:: Dataset items ::
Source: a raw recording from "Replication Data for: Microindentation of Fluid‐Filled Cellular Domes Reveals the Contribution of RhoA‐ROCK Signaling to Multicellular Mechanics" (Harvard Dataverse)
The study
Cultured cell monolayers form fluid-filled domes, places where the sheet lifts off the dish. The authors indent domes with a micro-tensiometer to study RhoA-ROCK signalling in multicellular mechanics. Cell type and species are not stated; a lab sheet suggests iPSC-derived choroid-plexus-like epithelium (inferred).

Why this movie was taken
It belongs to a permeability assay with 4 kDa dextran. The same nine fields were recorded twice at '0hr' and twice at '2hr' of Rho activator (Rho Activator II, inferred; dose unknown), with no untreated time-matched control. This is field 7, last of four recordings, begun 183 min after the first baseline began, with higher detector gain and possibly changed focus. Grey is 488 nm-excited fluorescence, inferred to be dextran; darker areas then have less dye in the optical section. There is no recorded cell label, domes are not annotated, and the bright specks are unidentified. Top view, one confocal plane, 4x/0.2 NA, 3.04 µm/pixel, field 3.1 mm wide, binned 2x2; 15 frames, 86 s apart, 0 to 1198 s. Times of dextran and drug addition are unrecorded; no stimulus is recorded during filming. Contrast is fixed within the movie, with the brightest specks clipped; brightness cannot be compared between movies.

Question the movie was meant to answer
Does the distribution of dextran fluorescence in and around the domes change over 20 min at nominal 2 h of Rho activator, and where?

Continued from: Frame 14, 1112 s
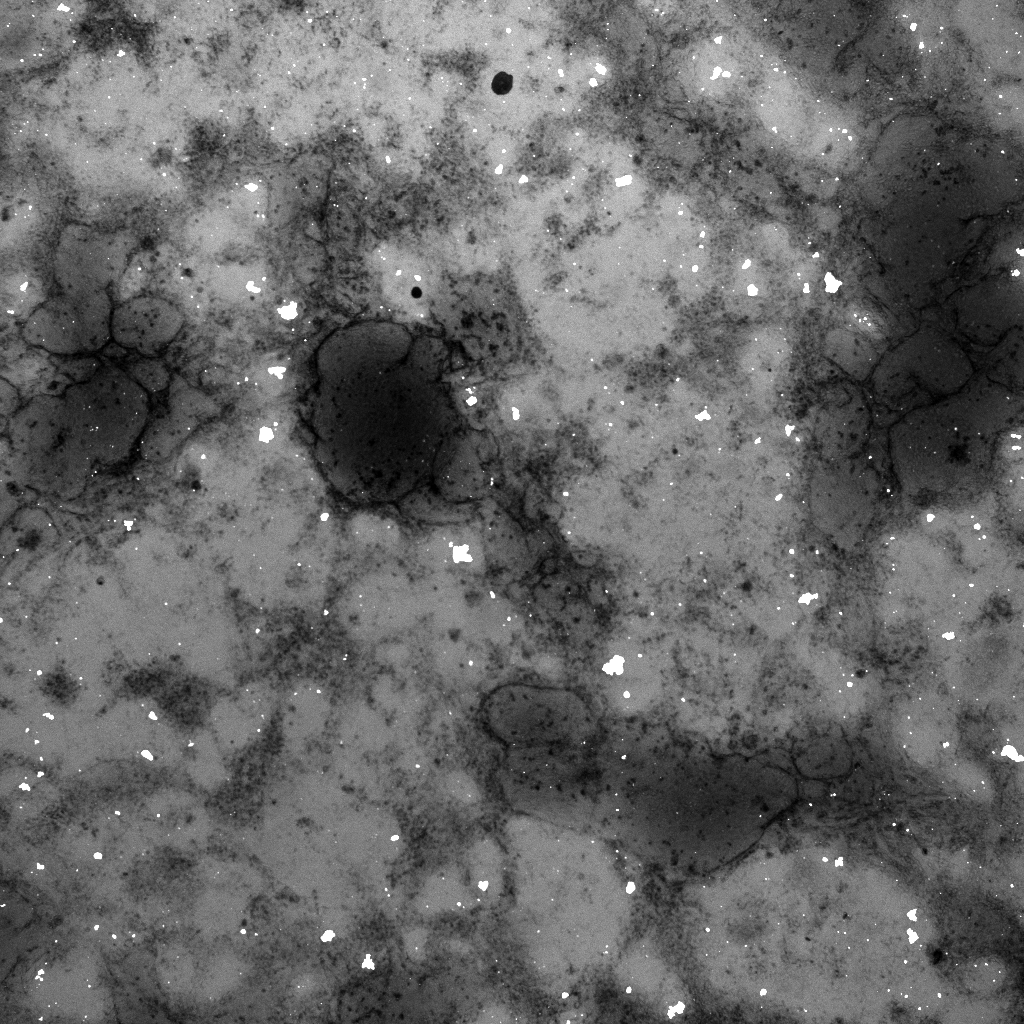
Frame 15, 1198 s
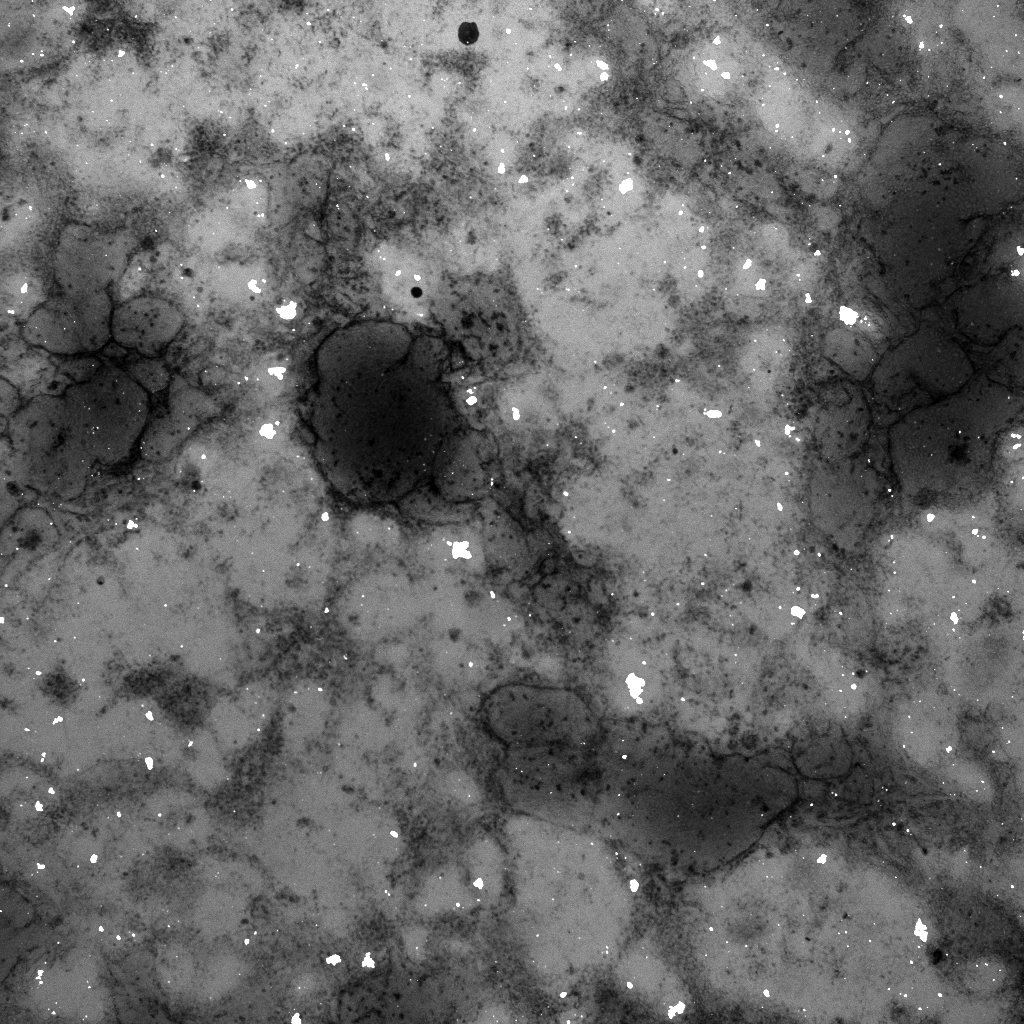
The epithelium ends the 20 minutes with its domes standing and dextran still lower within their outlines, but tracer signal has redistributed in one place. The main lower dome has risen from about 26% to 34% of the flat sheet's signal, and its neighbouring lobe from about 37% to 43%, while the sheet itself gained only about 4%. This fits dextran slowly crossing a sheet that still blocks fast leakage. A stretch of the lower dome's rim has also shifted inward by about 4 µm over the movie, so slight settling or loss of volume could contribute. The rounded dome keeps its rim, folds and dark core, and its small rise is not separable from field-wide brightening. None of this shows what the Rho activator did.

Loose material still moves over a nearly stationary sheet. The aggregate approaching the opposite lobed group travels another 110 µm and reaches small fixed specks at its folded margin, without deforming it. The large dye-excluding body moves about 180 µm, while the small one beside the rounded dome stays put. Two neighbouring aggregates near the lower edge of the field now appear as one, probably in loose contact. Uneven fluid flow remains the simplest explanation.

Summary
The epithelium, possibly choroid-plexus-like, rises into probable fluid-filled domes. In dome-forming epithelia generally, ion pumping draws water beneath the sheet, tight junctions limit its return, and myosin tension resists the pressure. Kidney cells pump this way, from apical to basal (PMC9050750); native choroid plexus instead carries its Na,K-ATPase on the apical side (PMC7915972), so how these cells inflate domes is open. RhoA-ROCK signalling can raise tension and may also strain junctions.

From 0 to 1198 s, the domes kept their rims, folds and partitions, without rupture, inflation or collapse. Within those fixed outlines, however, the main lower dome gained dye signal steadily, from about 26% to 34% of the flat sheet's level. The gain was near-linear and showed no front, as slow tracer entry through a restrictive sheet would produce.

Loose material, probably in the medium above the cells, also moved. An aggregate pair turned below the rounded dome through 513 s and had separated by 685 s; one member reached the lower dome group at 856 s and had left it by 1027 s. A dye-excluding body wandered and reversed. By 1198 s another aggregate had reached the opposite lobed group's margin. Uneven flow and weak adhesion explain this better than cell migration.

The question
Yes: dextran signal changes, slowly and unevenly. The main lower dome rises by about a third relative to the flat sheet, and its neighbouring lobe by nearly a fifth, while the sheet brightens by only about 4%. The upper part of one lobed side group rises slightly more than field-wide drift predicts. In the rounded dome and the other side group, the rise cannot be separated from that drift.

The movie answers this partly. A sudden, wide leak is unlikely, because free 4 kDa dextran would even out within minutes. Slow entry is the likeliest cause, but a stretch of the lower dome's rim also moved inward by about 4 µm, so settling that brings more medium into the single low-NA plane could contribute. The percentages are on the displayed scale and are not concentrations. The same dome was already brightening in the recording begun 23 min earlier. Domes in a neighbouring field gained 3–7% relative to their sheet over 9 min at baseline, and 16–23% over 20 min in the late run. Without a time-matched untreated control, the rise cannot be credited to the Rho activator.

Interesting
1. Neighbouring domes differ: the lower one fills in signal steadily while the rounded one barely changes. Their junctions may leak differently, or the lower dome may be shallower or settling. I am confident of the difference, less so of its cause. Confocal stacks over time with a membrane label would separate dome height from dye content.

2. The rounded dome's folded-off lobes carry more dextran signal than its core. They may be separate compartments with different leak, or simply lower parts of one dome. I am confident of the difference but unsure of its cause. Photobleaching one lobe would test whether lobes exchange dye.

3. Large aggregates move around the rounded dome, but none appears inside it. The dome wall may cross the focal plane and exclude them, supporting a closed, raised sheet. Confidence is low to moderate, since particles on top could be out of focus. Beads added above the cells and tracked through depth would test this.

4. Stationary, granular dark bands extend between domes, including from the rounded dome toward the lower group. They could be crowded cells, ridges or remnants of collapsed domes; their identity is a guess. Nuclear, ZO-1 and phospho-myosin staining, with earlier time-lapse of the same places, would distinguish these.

:: TASK GOAL ::
From the first line of the data above to the line holding "Why this movie was taken", reproduce each line exactly; emit no other lines.

:: ANSWER TO THIS TASK ::
Source: a raw recording from "Replication Data for: Microindentation of Fluid‐Filled Cellular Domes Reveals the Contribution of RhoA‐ROCK Signaling to Multicellular Mechanics" (Harvard Dataverse)
The study
Cultured cell monolayers form fluid-filled domes, places where the sheet lifts off the dish. The authors indent domes with a micro-tensiometer to study RhoA-ROCK signalling in multicellular mechanics. Cell type and species are not stated; a lab sheet suggests iPSC-derived choroid-plexus-like epithelium (inferred).

Why this movie was taken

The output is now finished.